Otoritas setempat menyatakan kebakaran yang sempat terjadi akibat serangan tersebut telah berhasil dikendalikan. Meski demikian, aktivitas produksi di fasilitas tersebut untuk sementara dihentikan guna memastikan keamanan operasional.

Mengutip laporan Reuters, kantor media pemerintah Abu Dhabi menyebut tidak ada korban luka dalam insiden serangan drone tersebut.

Ladang gas Shah diketahui memiliki peran penting dalam produksi energi UEA. Berdasarkan data dari situs ADNOC dan Energy Institute, fasilitas tersebut mampu memproduksi sekitar 1,28 miliar kaki kubik standar gas per hari, atau sekitar seperlima dari total produksi gas Uni Emirat Arab.

Selain gas, fasilitas ini juga menghasilkan sekitar 4,2 juta ton sulfur per tahun, setara dengan sekitar 5 persen pasokan sulfur global.

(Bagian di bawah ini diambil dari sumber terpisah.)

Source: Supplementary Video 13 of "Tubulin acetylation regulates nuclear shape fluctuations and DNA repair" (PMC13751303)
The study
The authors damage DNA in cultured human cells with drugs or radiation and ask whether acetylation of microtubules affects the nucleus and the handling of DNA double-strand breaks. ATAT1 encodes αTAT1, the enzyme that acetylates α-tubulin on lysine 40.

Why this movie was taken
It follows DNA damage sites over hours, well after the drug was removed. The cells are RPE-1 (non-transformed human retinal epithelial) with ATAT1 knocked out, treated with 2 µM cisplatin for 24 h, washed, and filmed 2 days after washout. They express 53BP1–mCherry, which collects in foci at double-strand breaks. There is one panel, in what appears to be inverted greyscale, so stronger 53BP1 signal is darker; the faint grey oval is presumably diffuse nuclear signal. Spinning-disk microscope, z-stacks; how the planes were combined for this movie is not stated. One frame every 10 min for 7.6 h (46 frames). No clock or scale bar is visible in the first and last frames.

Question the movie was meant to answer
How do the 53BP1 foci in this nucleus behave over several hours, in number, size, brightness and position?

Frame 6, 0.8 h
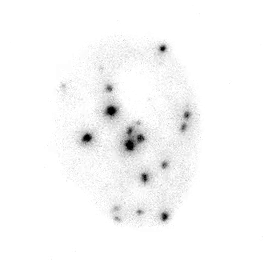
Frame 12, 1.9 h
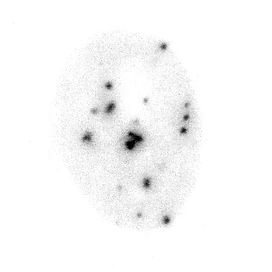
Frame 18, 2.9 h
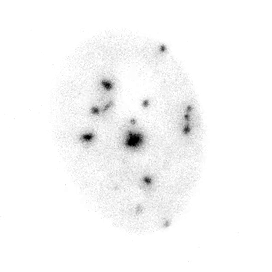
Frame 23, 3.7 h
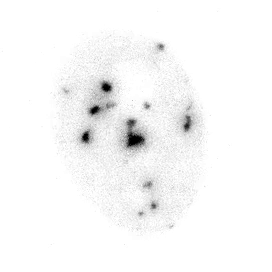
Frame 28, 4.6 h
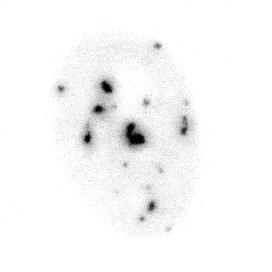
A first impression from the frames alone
53BP1 appears to pass along a chromatin strand from a large focus to its satellite. Frames show: a weak satellite appears near 1.5 h beside the second-largest focus. The large focus then thins into a strand reaching it (2.0-2.5 h). The satellite becomes the intense end (2.9-3.7 h) while the original end shrinks to a remnant that is nearly gone by about 4.6 h. As the remnant disappears, the strengthened focus shifts back toward the original site (compare 3.7 and 4.7 h), as if the strand were reeling in. Inference: one damaged chromatin domain may unfold into an extended fibre and recondense at its other end, so apparent loss of one focus and gain of another would be a single event. Loss at one lesion with independent activation at a neighbour also fits.

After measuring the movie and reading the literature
A DNA-damage spot fades as its neighbour brightens
In one filmed human cell nucleus, a bright DNA-damage spot faded into a thin strand while a small spot at the strand's other end became the bright one; whether DNA or protein actually passed along the strand is untested, and the total brightness did not stay constant as a simple transfer would predict.

The main test of transfer came out against it. In the named event the summed signal falls 30-45% by frame 16, then exceeds its start, and the two ends do not exchange signal frame by frame (r=+0.19). Early saturation makes the fall a lower bound. Following protein or chromatin along the strand, and checking depth, cannot be done with this file.

The sequence itself is real. At frame 10 a weak satellite appears about 15 px from a large 53BP1 focus, on the side away from the presumed nucleolus. By frame 16 the large focus falls from a peak of 237 to 112; the satellite rises from 79 to 129 and reaches 244 by frame 22. The faintest point between them rises from about 40 to about 100, and the object lengthens while its short-axis spread narrows from about 3.2 to 2.2 px, which argues against plain defocus. The remnant is nearly gone by frame 30. The bright end returns only in part: about 2-3 px net by frame 29 and 6-8 px by frame 38.

How general is it? In this one nucleus, 1 of 7 strongly fading foci was replaced through a measured bridge. One more, the lower focus, lost about 90% of its signal as a new focus 18-25 px away gained a similar amount. Its sum varied by 16-29% depending on threshold, but no bridge was measured, and several unrelated region pairs sum as steadily in their best window. A third focus briefly stretched and recompacted. The remaining fading foci have no identified partner.

Two measurements favour ordinary causes. A separate focus dims and recovers with the named system (r=0.82) without handing anything over, although the focus just above does not. Nuclear area also rises and falls, and some peripheral foci follow it closely (rho -0.86 and +0.90), though the system itself does so weakly (-0.27). Depth change therefore probably contributes.

My best explanation, about 40%, is one damaged region stretching and regaining 53BP1 mostly at its far end. Independent regulation of neighbouring lesions (30%) and depth change (20%) remain serious rivals. That the strand is chromatin, and why it formed, is inference.

The paper's text and legend use this video only for clustering and coalescence; the Fig. 6d panels were not available. Other movies could not test it. Shape-changing foci and rare fission are already known, so what remains new is one slow, strand-linked replacement in one nucleus.

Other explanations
1. Neighbouring lesions in one damaged region regulated independently, one losing and the other gaining 53BP1: about 30%. For: sum not conserved; halves not anti-correlated; most fading foci have no identified partner. Against: the bridge, narrower than the original focus, and the later partial return.
2. Depth change (tilt, flattening or drift relative to the sampled planes) as main cause: about 20%, and likely a contributor anyway. For: thresholded nuclear area 17.2k px (f1), 22.9k (f19), 19.7k (f40); over f1-34 the bottom-right focus follows area at rho -0.86 and the right group at +0.90; the left focus dips together with the system. Against: the system follows area only weakly (rho -0.27), the focus just above does not dip, the strand is narrow. Plane combination is unstated, so not excluded.
3. Liquid-like fission or redistribution of a 53BP1 condensate, no chromatin unfolding: about 10%. For: 53BP1 fission is reported. Against: an extended strand persisting over an hour is not obvious droplet relaxation.
Bleaching, splicing and display changes are unlikely as causes: nucleoplasm median stable at 18-21, no jump in frame differences, total foci signal rises. Display gamma is unknown, so all intensities are relative.

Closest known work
Nearest paper opened: PMC12461648. Live RPE-1 cells with 53BP1-EGFP; amorphous foci are loose, mobile and change shape, with subcompartments; it cites 'frequent fusion and rare fission events' from earlier work. Same: shape change, several parts within a focus, fission as a known event. Differs: mainly minutes-long super-resolution FRAP, plus longer lattice light-sheet movies after a replication block; the passages I read describe no handoff along a strand. What is left as new: one slow bridge-linked replacement of a focus by its neighbour in one nucleus.
PMC7555951 (opened): 53BP1-GFP foci tracked about 17 h; its code detects splitting and merging. No strand described in the passages read.
PMC10280147 (opened): 53BP1 foci, phase separation and senescence; passages read do not cover handoff.
PMC6694294, Kilic et al. 2019 (tried at a check, not in the open collection): reported fusion and rare fission, known here only through citing papers; possibly the closest, unchecked.
PMC5855741, PMC3961414, PMC5472794: search results only, not opened.

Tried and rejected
Signal conservation in the named event: failed under thresholded and local-background measures. Exchange between halves: absent, r=+0.19. Constant sum as proof in the second event: rejected, because 26 ordered region pairs, many distant, met the same loss-and-gain rule and 3 others had a CV as low. Depth change as sole cause: mixed evidence, neither accepted nor excluded. Bridge strength in the second event was not measured. Micrometre scale not recoverable. Noise is correlated at lag 1 (0.53), as from resampling or compression, so fine strand width is approximate.

Di tengah meningkatnya ketegangan geopolitik di kawasan, produksi minyak harian UEA dilaporkan turut terdampak. Konflik antara Amerika Serikat dan Israel melawan Iran yang berujung pada penutupan Selat Hormuz membuat produksi minyak negara tersebut turun lebih dari setengahnya.

Dua sumber Reuters menyebut situasi keamanan yang memanas memaksa perusahaan minyak milik negara UEA, ADNOC, melakukan penghentian produksi secara luas di sejumlah fasilitas energi.

Tidak hanya itu, aktivitas pemuatan minyak di Pelabuhan Fujairah, salah satu terminal ekspor utama UEA, juga sempat dihentikan dua kali dalam beberapa hari terakhir akibat serangan drone terpisah. Namun sebagian kegiatan pemuatan minyak di pelabuhan tersebut kini dilaporkan sudah kembali berjalan.

Insiden ini menambah daftar gangguan terhadap infrastruktur energi di kawasan Timur Tengah yang belakangan semakin sering terjadi di tengah eskalasi konflik regional.